О, эти суждения Толстого! Им внимали как откровениям и, несомненно, потому, что они были именно откровением — властным самораскрытием того, что мы называем «яркой индивидуальностью», — самораскрытием, непреложная правомерность которого утверждалась и освящалась таинственным велением природы, превратившим усадьбу Тульской губернии в Мекку для томимых духовною жаждой, в светоч, озаривший весь мир лучами животворящей силы. Полнота жизни и величие, величие и сила, — разве это не одно и то же? Вот сущность проблемы «великих людей», проблемы столь же волнующей, сколь и неясной, задавшей немало головоломных задач всем народам земли и нашедшей свое разрешение у китайцев, чей трезвый демократизм создал оскорбительное для нашего слуха изречение: «Великий человек — это общественное бедствие». Европейский склад мышления сейчас, как и прежде, склонен находить эстетическое оправдание этому исключительному явлению. И все же, когда речь заходит о руководстве человечеством, о его просвещении и совершенствовании, то возникает, мягко говоря, сомнение, можно ли, не прибегая ко лжи, стилизованной под истину, установить хоть какую‑нибудь связь между всем этим и ролью великого человека или хотя бы его личностью; приходится спрашивать себя, не есть ли великий человек некое чисто динамическое явление, какое‑то внезапное извержение энергии, чудовищно индифферентной в моральном отношении и бесконечно трогательной в своих попытках найти себе место в сфере нравственного, попытках, которые «пророк из Ясной Поляны» предпринимал с такой благородной неумелостью, часто попадая в ложное положение из‑за смехотворного ничтожества своих адептов. Благословенная жизнь! Благословенная во всем своем трагизме, во всей своей святой трагикомичности, и не духом благословенная, но силой, ибо даже нравственные мучения и страстные чаяния этой поразительной жизни отмечены тем избытком, который присущ всякому проявлению силы. Что же было всему основой? Плотский страх смерти, потрясающий по своей жизненной мощи, которая даже в лжедуховном обличье способна была излучать одну только жизнь. Не станем скрывать правды из боязни унизить великое. Даже самый конец его жизни, пресловутый уход праведника из родного дома, от своей семьи, был в такой же мере обусловлен животным побуждением — бежать от настигающей смерти, как и социально-религиозной жаждой спасения.

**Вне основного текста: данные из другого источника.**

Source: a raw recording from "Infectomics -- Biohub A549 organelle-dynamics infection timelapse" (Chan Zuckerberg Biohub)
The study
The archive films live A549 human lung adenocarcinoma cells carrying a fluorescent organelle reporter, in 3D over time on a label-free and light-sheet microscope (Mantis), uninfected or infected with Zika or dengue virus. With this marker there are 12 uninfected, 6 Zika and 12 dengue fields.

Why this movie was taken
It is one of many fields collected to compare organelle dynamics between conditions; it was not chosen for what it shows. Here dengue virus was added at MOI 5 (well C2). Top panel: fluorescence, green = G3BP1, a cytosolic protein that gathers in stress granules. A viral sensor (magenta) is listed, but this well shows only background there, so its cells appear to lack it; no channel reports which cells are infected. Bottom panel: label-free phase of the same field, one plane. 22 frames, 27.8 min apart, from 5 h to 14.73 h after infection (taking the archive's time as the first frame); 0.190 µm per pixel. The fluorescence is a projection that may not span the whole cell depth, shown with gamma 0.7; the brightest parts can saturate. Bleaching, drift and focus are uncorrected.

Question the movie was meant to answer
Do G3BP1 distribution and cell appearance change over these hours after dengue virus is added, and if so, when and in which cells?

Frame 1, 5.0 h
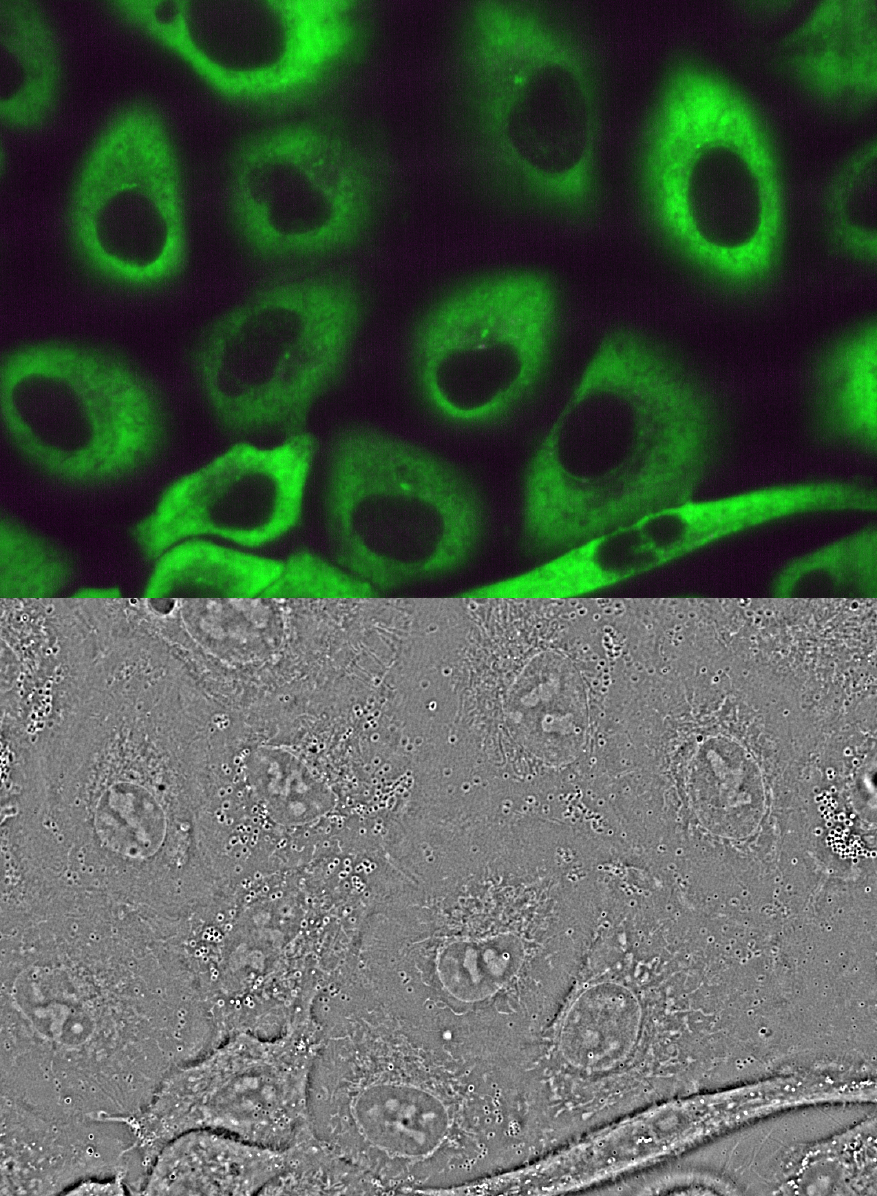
These A549 cells carry G3BP1, an RNA-binding protein that normally stays dispersed in the cytosol. When stress kinases such as PKR phosphorylate eIF2α, initiation stalls, ribosomes run off, and G3BP1 crosslinks the exposed mRNA into stress granules. Dengue virus translates and copies its RNA on remodelled ER membranes. Its double-stranded RNA can activate PKR, yet in other work flaviviruses often limit granule assembly, so infection need not produce granules.

At 5 h, the cells show no widespread granule response: G3BP1 fills the cytoplasm almost evenly and is excluded from nuclei. Its level varies between neighbours, probably through reporter expression and cell thickness, since the thin margins seen in phase look dim. A few cells hold one or several small puncta beside the nucleus; these could be small G3BP1 assemblies or autofluorescent lysosomes, and one also shows faintly in the sensor channel, favouring the latter there.

Phase, from refractive-index differences, shows intact nuclei with prominent nucleoli, filamentous organelles around them that are probably mitochondria, and refractile droplets, probably lipid, abundant in some cells. Most cells are spread flat; an elongated cell has two dark compartments, perhaps nuclear lobes or vacuoles. At this hour, entry and early viral translation would be expected, but nothing here identifies infected cells.

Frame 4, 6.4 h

И все же почему не идут у меня из памяти прекрасные, полные возвышенного чувства стихи Гёте о человеке?
В вечном к истине стремленье Он прекрасен и велик.

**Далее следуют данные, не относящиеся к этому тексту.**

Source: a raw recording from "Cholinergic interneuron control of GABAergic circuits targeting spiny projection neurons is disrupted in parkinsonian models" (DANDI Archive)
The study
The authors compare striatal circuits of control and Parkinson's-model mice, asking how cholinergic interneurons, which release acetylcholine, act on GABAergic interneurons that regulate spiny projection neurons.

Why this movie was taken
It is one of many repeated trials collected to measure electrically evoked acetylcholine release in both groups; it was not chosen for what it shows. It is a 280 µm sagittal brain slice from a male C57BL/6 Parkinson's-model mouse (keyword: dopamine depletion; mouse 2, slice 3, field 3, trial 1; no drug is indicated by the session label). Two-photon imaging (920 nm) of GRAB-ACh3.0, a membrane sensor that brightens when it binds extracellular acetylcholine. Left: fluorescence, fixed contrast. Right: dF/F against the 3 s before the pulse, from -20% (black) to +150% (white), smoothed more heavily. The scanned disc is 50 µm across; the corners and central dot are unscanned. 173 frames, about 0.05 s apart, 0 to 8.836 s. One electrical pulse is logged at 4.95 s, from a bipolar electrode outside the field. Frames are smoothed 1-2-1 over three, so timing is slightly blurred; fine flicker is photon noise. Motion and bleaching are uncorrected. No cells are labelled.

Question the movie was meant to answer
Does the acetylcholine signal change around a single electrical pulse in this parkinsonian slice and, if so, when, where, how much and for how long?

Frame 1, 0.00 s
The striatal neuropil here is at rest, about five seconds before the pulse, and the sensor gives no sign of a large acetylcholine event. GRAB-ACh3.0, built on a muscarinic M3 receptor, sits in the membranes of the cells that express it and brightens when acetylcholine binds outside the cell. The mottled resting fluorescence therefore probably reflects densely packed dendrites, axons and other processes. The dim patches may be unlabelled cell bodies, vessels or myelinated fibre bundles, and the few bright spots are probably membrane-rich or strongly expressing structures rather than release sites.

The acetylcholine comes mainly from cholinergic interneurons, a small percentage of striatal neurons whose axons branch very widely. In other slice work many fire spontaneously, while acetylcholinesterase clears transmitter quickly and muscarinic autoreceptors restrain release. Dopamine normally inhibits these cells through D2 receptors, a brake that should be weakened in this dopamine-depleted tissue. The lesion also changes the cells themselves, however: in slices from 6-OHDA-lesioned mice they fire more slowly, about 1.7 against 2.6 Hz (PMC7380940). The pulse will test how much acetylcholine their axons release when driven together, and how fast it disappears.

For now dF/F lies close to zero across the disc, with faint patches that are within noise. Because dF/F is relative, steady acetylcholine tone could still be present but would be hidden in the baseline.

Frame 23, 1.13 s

Какую самоотверженность, какой высокий пример являет собою сила, одаренная от природы величайшим богатством пластики, отвергнувшая это богатство как ненужное и ради «вечного стремления к истине», ради потребности открыть ее людям отдавшая всю буйную щедрость жизни на служение идее, на служение запросам человеческого духа! Пусть на этом пути творчество Толстого терпело сотни неудач, пусть блуждания мысли приводили его к юродству, к отрицанию культуры, к прямой нелепости — тем больше «великого и прекрасного» было в его страстных исканиях. К ним побуждало писателя обостренное чувство действительности. Толстой угадывал, что наступает эпоха, когда искусство одного только воспевания жизни кажется уже недостаточно правдивым и когда ведущей, определяющей, просветляющей силой становится дух, связавший себя общественными интересами, отдающий себя на служение обществу и призванный руководить творческим гением подобно тому, как нравственность и разум призваны направлять бездумно — прекрасное. Никогда ни единым помыслом не унизил он того великого, что было вложено в него природой, никогда не употреблял своих прав гения и «великого человека» на то, чтобы пробуждать в людях темное, первобытное, атавистическое, злое, но всегда с величайшею скромностью служил тому, что в его понимании было разумом и Богом. Вот это я и назвал великим примером. Мы, современные писатели, принадлежим к поколению Европы, которое выглядит ничтожным, в лучшем случае заурядным, если сравнить его с поколением Толстого. Ничто не сможет послужить для нас оправданием, и меньше всего страх перед клеветою, оскорблениями и ненавистью глупцов, если мы не услышим веления времени, если не выполним своего нравственного долга, который состоит в том, чтобы, храня верность своему народу и служа ему, быть до конца честными в нашем стремлении к истине.